Investing in WisdomTree (NYSE:WT) five years ago would have delivered you a 156% gain

December 28, 2024

WisdomTree, Inc. (NYSE:WT) shareholders have seen the share price descend 10% over the month. But that doesn’t change the fact that shareholders have received really good returns over the last five years. We think most investors would be happy with the 131% return, over that period. We think it’s more important to dwell on the long term returns than the short term returns. Only time will tell if there is still too much optimism currently reflected in the share price.

So let’s assess the underlying fundamentals over the last 5 years and see if they’ve moved in lock-step with shareholder returns.

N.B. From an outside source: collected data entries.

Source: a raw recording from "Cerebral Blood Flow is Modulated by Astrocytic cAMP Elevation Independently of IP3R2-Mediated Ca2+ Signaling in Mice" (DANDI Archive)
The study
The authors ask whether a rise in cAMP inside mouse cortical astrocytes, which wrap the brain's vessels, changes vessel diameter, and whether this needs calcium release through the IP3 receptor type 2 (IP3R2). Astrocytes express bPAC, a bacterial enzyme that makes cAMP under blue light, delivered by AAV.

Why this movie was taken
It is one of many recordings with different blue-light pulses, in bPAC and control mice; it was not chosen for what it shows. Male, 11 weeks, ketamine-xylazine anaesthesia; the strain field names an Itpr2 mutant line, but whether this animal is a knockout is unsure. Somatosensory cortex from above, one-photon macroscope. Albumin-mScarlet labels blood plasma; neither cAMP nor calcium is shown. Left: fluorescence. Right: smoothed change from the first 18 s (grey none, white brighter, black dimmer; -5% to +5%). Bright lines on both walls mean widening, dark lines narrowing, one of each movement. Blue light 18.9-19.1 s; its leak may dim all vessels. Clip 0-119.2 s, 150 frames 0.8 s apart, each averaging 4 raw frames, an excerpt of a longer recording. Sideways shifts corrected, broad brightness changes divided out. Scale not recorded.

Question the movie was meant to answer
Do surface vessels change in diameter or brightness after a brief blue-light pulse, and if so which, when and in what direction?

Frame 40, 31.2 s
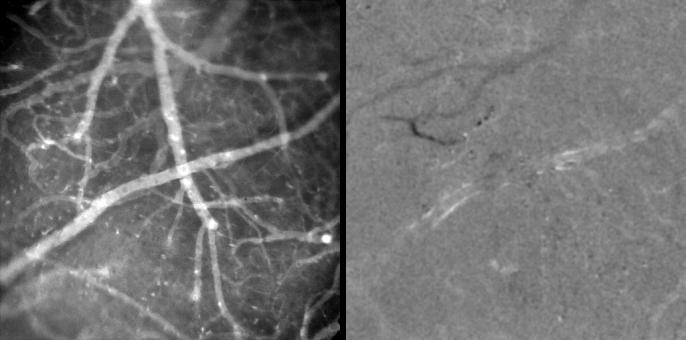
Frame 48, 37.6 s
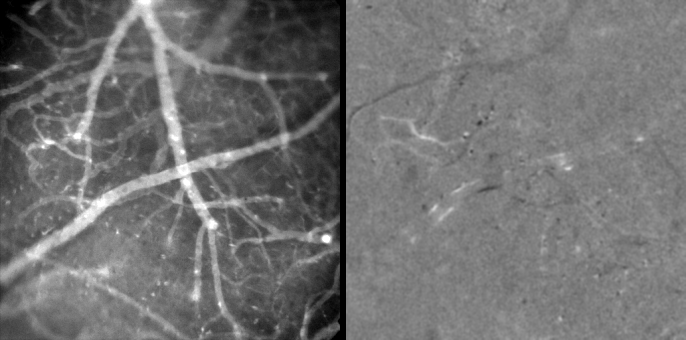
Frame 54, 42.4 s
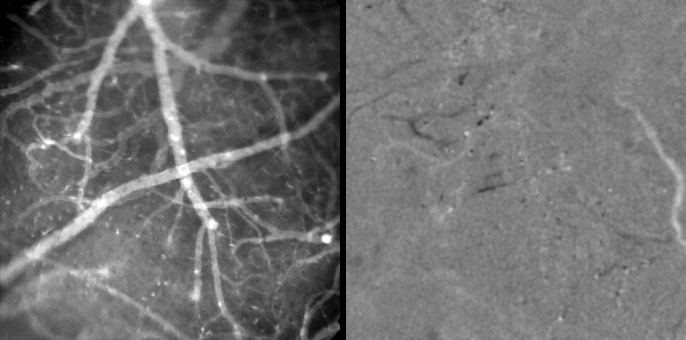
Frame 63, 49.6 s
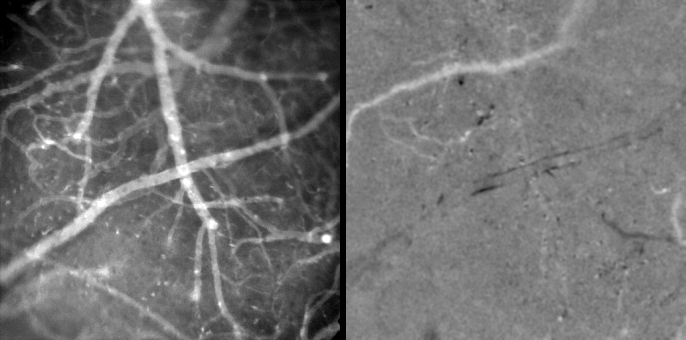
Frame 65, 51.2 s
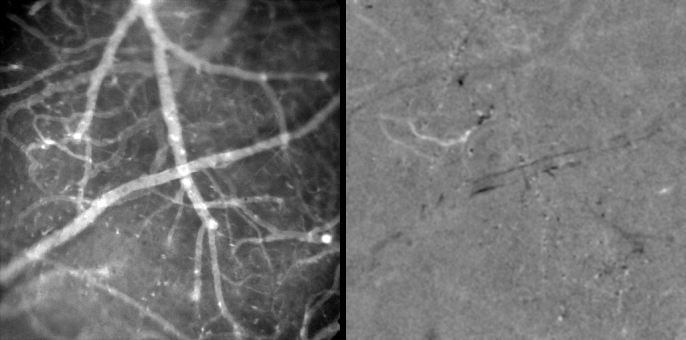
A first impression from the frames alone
Probable artery widens briefly after the pulse, then stays narrowed for over a minute while the trunk hardly changes. Seen: paired bright wall lines from about 29 s, strongest near 33.6 s, fade by about 42 s. Paired dark lines spread from about 46 s and persist, unevenly, to the end. My notes measured about +3%, then up to -6%, against about 1% resting fluctuation. Inference: smooth muscle relaxed, then over-tightened. A long undershoot after a 0.2 s pulse would mean astrocyte cAMP has two opposing vascular effects or triggers a rebound. One trial, an 18 s baseline and possible vasomotion leave this open.

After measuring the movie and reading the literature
Brain artery widens slightly, then settles narrower
In one recording, a surface artery of a mouse brain widened by about 2% some 15 seconds after a brief blue flash meant to raise cAMP in astrocytes and then stayed about 3% narrower, but the artery's resting width differs by more than that between two recordings, so it is not shown that the flash caused the narrowing.

What could not be tested comes first. This is one vessel and one pulse. There were no repeats, no sham trials and no light-free stretch longer than 18 s, and the order of the recordings is unknown. Cause is therefore inferred throughout.

The first reader's description is right in kind. The oblique pial vessel, probably an artery by its calibre and tone changes, widened by about 2% at 32-36 s and was then about 3-4% narrower, lowest -5.5% at 87 s. All 32 segments were narrower at 64-90 s, with both walls inward in 97%. Movement, focus, brightness and threshold do not explain it. The trunk lost 1.1%, so a small part may be generic. The early widening is less secure than it looks: in a fixed window 9-17 s after the pulse it is only +0.68%, within what late pseudo-onsets give.

The most telling comparison is the same vessel with a 3 s pulse. It widened by 7.8% and came back to its own baseline without an undershoot, 0 of 32 segments narrower. But before that pulse it was already 7.5% narrower than the first 18 s here (6.9-8.8%), while the three larger neighbours differed by 0.7-1.5%. Its resting width thus changes by more than the 'undershoot'. The late phase may be the artery leaving an unusually wide start, with the excerpt's 18 s baseline making that look like an undershoot. I put this at about 60%.

The other reading has support. In a second bPAC recording with 200 ms, 4 of 7 vessels widened by 2.5-3.7% and then narrowed by 5-8% at 65 s, mostly recovering by 100 s. A third narrowed weakly, with large swings long after light. Two control recordings with 1 s light showed neither. The biphasic order is thus in 2 of 3 bPAC 200 ms movies and 0 of 2 controls; persistent narrowing after widening is in 1 of 3. The bPAC arteries in those two movies also swung by 1.8-1.9% before light, and the control vessels may be partly veins. I put a light-triggered biphasic response at about 25%.

The nearest paper opened is PMC10487464, a comparable preparation with a Gq opsin in which controls widened equally; light alone can dilate arterioles (PMC5290324). Undershoots lasting seconds follow whisker stimulation (PMC11785022). What would be new is only the minute-long narrowing after a bPAC pulse, and its cause is open. The source paper could not be found, so whether it plots this is unknown. Starting diameter should be compared between trials before an undershoot is named.

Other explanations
A. Light-triggered biphasic response (dilation then constriction or rebound), about 25%. For: same order in 2 of 3 bPAC 200 ms movies, 0 of 2 controls. Against: 0 undershoot in the same vessel after a 15 times longer pulse; trough 87 s without recovery here, 65 s with recovery in rec_16130170; rec_16130173 lacks the dilation. A lasting after-effect of the 200 ms pulse could itself have lowered the 3 s baseline if the 3 s recording came second; the order is not established.
B. Spontaneous vasomotion, arousal or pressure change for both phases, about 10-15% as the whole account; it overlaps the favoured account of the late phase. For: arteries of rec_16130170 and 16130173 already swing 1.8-1.9% before light, and rec_16130173 makes rises up to 3.6% at pseudo-onsets 40 s or more after light. Against: the large response of the same vessel to 3 s.
C. Direct light dilation without bPAC (naive mice, PMC5290324; controls in PMC10487464), below 10%. Against: 0 of 2 control movies with 1 s light show more than about 1% in well-measured vessels; one small branch reaches +2.6% at 24 s. Would not explain narrowing. The control vessels may not all be arteries.
D. Imaging artefact, below 5% for the whole pattern. Against: opposite wall movement, stable sharpness and core brightness, four width measures. Up to about 1% of the late loss may be of this kind.

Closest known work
Nearest opened: PMC10487464. Same: Alb-mScarlet, thinned skull, blue LED (3 s), pial arterioles, which are recognised partly by spontaneous diameter changes over 10 min. Differs: Gq opsin, awake mice; controls widened as much as opsin mice; mean diameter unchanged across the stimulation session. Left as new: only the late narrowing after a bPAC pulse, whose cause is unproven.
PMC5290324 (opened): light alone dilates arterioles in naive mice; arterioles also compared under ketamine-xylazine. Same: light-evoked widening. Differs: no bPAC; passages read describe no long narrowing.
PMC11785022 (opened): blood-volume undershoot 2-4 s after 0.1 s whisker stimulation, absent after ablation of type-I nNOS neurons. Same: undershoot after dilation. Differs: seconds, sensory stimulus.
PMC3681769 (opened): biphasic blood flow after basal-forebrain stimulation, kept in IP3R2 knockouts. Differs: cholinergic stimulus, laser Doppler.
PMC10106690 (review, opened): cautions that light itself dilates vessels.

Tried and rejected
Rejected as causes: lateral drift, defocus, plasma brightness change, saturation, duplicate frames, choice of width threshold. Averaging 4 frames and resizing cannot make opposite wall movements lasting tens of seconds (inference). Dividing out broad brightness could affect width slightly, which is why 1% is left as possible artefact. The excerpt matters most: it fixes an 18 s baseline, and that choice alone can turn a return to usual width into an 'undershoot'. A dose-following undershoot was rejected (0 in the 3 s movie). Pseudo-onset test: control vessels never reached +1.5% or -1.5%; bPAC vessels did, but late windows there overlap recovery, so it is not a clean light-free null. It found the main early widening no larger than chance in a fixed window. Control vessels were not accepted as proven arteries; 'main' of rec_16130176 shows changes of 1-2% shared with its branch, so small changes are detectable. The 5 px vessel of rec_16130176 was too noisy.

Check out our latest analysis for WisdomTree

In his essay The Superinvestors of Graham-and-Doddsville Warren Buffett described how share prices do not always rationally reflect the value of a business. One flawed but reasonable way to assess how sentiment around a company has changed is to compare the earnings per share (EPS) with the share price.

During five years of share price growth, WisdomTree achieved compound earnings per share (EPS) growth of 77% per year. This EPS growth is higher than the 18% average annual increase in the share price. So one could conclude that the broader market has become more cautious towards the stock.

The company’s earnings per share (over time) is depicted in the image below (click to see the exact numbers).

earnings-per-share-growth
NYSE:WT Earnings Per Share Growth December 28th 2024

It’s probably worth noting we’ve seen significant insider buying in the last quarter, which we consider a positive. On the other hand, we think the revenue and earnings trends are much more meaningful measures of the business. Before buying or selling a stock, we always recommend a close examination of historic growth trends, available here..

As well as measuring the share price return, investors should also consider the total shareholder return (TSR). The TSR is a return calculation that accounts for the value of cash dividends (assuming that any dividend received was reinvested) and the calculated value of any discounted capital raisings and spin-offs. So for companies that pay a generous dividend, the TSR is often a lot higher than the share price return. As it happens, WisdomTree’s TSR for the last 5 years was 156%, which exceeds the share price return mentioned earlier. The dividends paid by the company have thusly boosted the total shareholder return.

It’s good to see that WisdomTree has rewarded shareholders with a total shareholder return of 55% in the last twelve months. Of course, that includes the dividend. That’s better than the annualised return of 21% over half a decade, implying that the company is doing better recently. In the best case scenario, this may hint at some real business momentum, implying that now could be a great time to delve deeper. I find it very interesting to look at share price over the long term as a proxy for business performance. But to truly gain insight, we need to consider other information, too. Even so, be aware that WisdomTree is showing 3 warning signs in our investment analysis , you should know about…

There are plenty of other companies that have insiders buying up shares. You probably do not want to miss this free list of undervalued small cap companies that insiders are buying.

Please note, the market returns quoted in this article reflect the market weighted average returns of stocks that currently trade on American exchanges.

Have feedback on this article? Concerned about the content? Get in touch with us directly. Alternatively, email editorial-team (at) simplywallst.com.

This article by Simply Wall St is general in nature. We provide commentary based on historical data and analyst forecasts only using an unbiased methodology and our articles are not intended to be financial advice. It does not constitute a recommendation to buy or sell any stock, and does not take account of your objectives, or your financial situation. We aim to bring you long-term focused analysis driven by fundamental data. Note that our analysis may not factor in the latest price-sensitive company announcements or qualitative material. Simply Wall St has no position in any stocks mentioned.